O’Reilly: Another [small but] major class that spans several GI malignancies is DNA damage repair gene alterations with BRCA1 and BRCA2 and maybe more speculatively, ATM. [These can have] counterparts that [may] result in pathogenic somatic alterations that can have actionability with platinum drugs and PARP inhibitors in patients with pancreas cancer, biliary cancer, and occasionally gastric cancer and CRC.

What is your main message for your academic and community colleagues?

O’Reilly: Think broadly. Ideally, every patient in whom there’s consideration for treatment [should have] germline testing, tumor-based sequencing, and perhaps liquid biopsy. Where there isn’t tissue, we should consider liquid biopsy. Try to match this with a clinical context, because findings related to [factors like] RAS, age, tumor location, and family history can enrich for specific settings.

Weinberg: Drugs, including the antibody zolbetuximab and other antibodies, ADCs, and CAR T cells [may target CLDN18.2]. This may be a good and actionable novel target in upper GI and pancreatic cancers. We are involved in multiple studies targeting NRG1 fusions with HER2 and HER3 antibodies. Historically, we haven’t tested for these routinely, but now that we have different clinical trials open at our [clinic], we’re always looking for those patients.

When I’m seeing a patient for a second or third opinion, 1 of the first questions I ask is: What molecular profiling have they had? Have they had appropriate germline testing? Do we have tissue available for profiling? If not, should we send a liquid biopsy?

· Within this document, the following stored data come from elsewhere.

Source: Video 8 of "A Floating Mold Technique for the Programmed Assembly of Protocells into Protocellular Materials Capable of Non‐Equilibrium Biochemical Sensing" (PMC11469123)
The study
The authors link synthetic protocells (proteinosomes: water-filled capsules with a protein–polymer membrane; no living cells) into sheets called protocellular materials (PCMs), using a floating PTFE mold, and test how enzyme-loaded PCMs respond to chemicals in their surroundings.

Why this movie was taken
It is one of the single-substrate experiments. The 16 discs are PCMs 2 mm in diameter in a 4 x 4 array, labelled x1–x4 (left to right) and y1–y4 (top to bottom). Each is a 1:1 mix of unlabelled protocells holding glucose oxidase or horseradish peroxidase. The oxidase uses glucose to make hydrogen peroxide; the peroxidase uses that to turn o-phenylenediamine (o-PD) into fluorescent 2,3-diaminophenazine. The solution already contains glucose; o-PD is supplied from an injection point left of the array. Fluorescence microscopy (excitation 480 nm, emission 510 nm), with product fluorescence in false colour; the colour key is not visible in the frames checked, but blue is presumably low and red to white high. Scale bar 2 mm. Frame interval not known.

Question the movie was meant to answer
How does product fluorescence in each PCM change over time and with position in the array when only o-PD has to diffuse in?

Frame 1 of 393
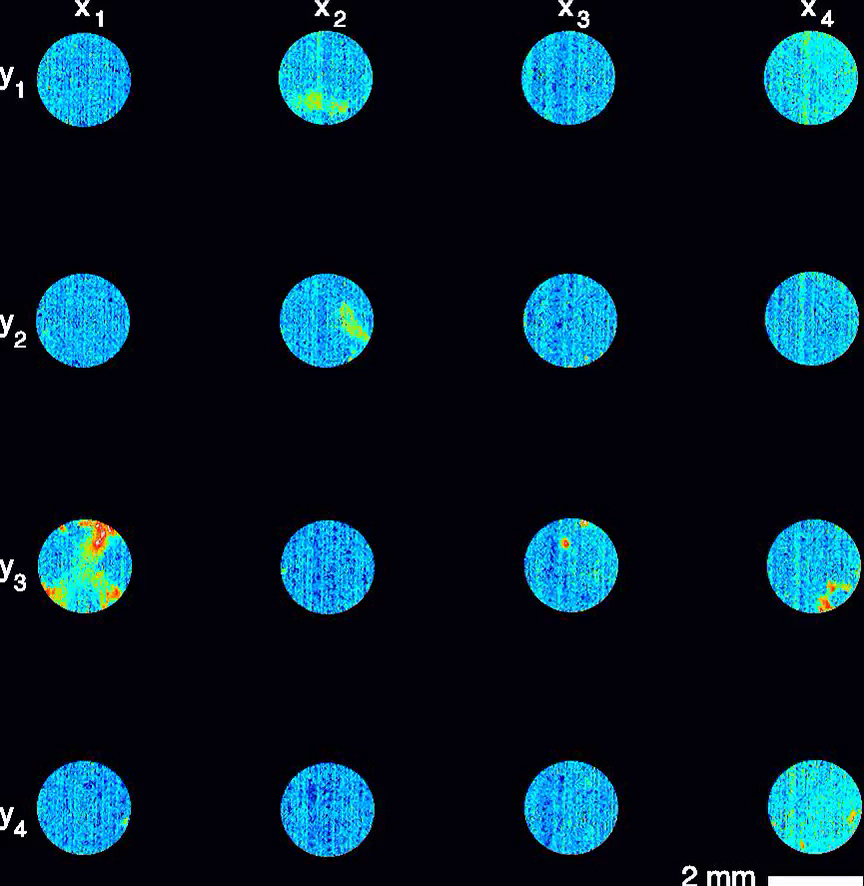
Each disc is a sheet of linked proteinosomes, a non-living tissue mimic in which two kinds of capsule share one reaction. Glucose oxidase protocells use glucose and dissolved oxygen to make hydrogen peroxide, which must cross their protein–polymer membranes to reach peroxidase protocells; these use it to oxidise o-PD to fluorescent 2,3-diaminophenazine. Mixed 1:1, the partners lie close together, so peroxide has only a short way to travel. With glucose already everywhere, every PCM can probably make peroxide from the outset, leaving o-PD as the missing input. The experiment therefore asks whether its spread from beyond column x1 sets when and how strongly each PCM responds.

At present the cascade shows no organised output: most discs sit at a low, noisy baseline, with no decline from x1 to x4. Discs x4y1 and x4y4, in the column farthest from the source, are slightly raised overall, which argues against o-PD arrival as the cause. Strong patches in x1y3 and smaller ones in x2y1, x2y2, x3y3 and x4y3 are more likely folded or thicker material, or background fluorescence. Early product in x1y3, in the nearest column, remains possible; only a later rise above this starting signal would show turnover.

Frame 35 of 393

That’s often what we do because we don’t want to miss the opportunity for a matched therapy, like EGFR inhibitors for [targets that predict a] lack of benefit, like RASmutations. We are always looking for clinical trials and finding the right trial for the right patient.

O’Reilly: RAS is now actionable and is not just a negative predictive biomarker. It is hopefully a positive predictive biomarker.

Disclosures: Dr Weinberg consults on advisory boards and speaks for Merus.

Dr O'Reilly disclosed research funding to institution for Genentech/Roche, BioNTech, AstraZeneca, Arcus, Elicio, Parker Institute, NIH/NCI, and Pertzye; and consulting/DSMB for Boehringer Ingelheim, BioNTech, Ipsen, Merck, Novartis, AstraZeneca, BioSapien, Astellas, Thetis, Autem, Neogene, BMS, Tempus, Fibrogen, Merus, Agios (spouse), Genentech-Roche (spouse), Eisai (spouse).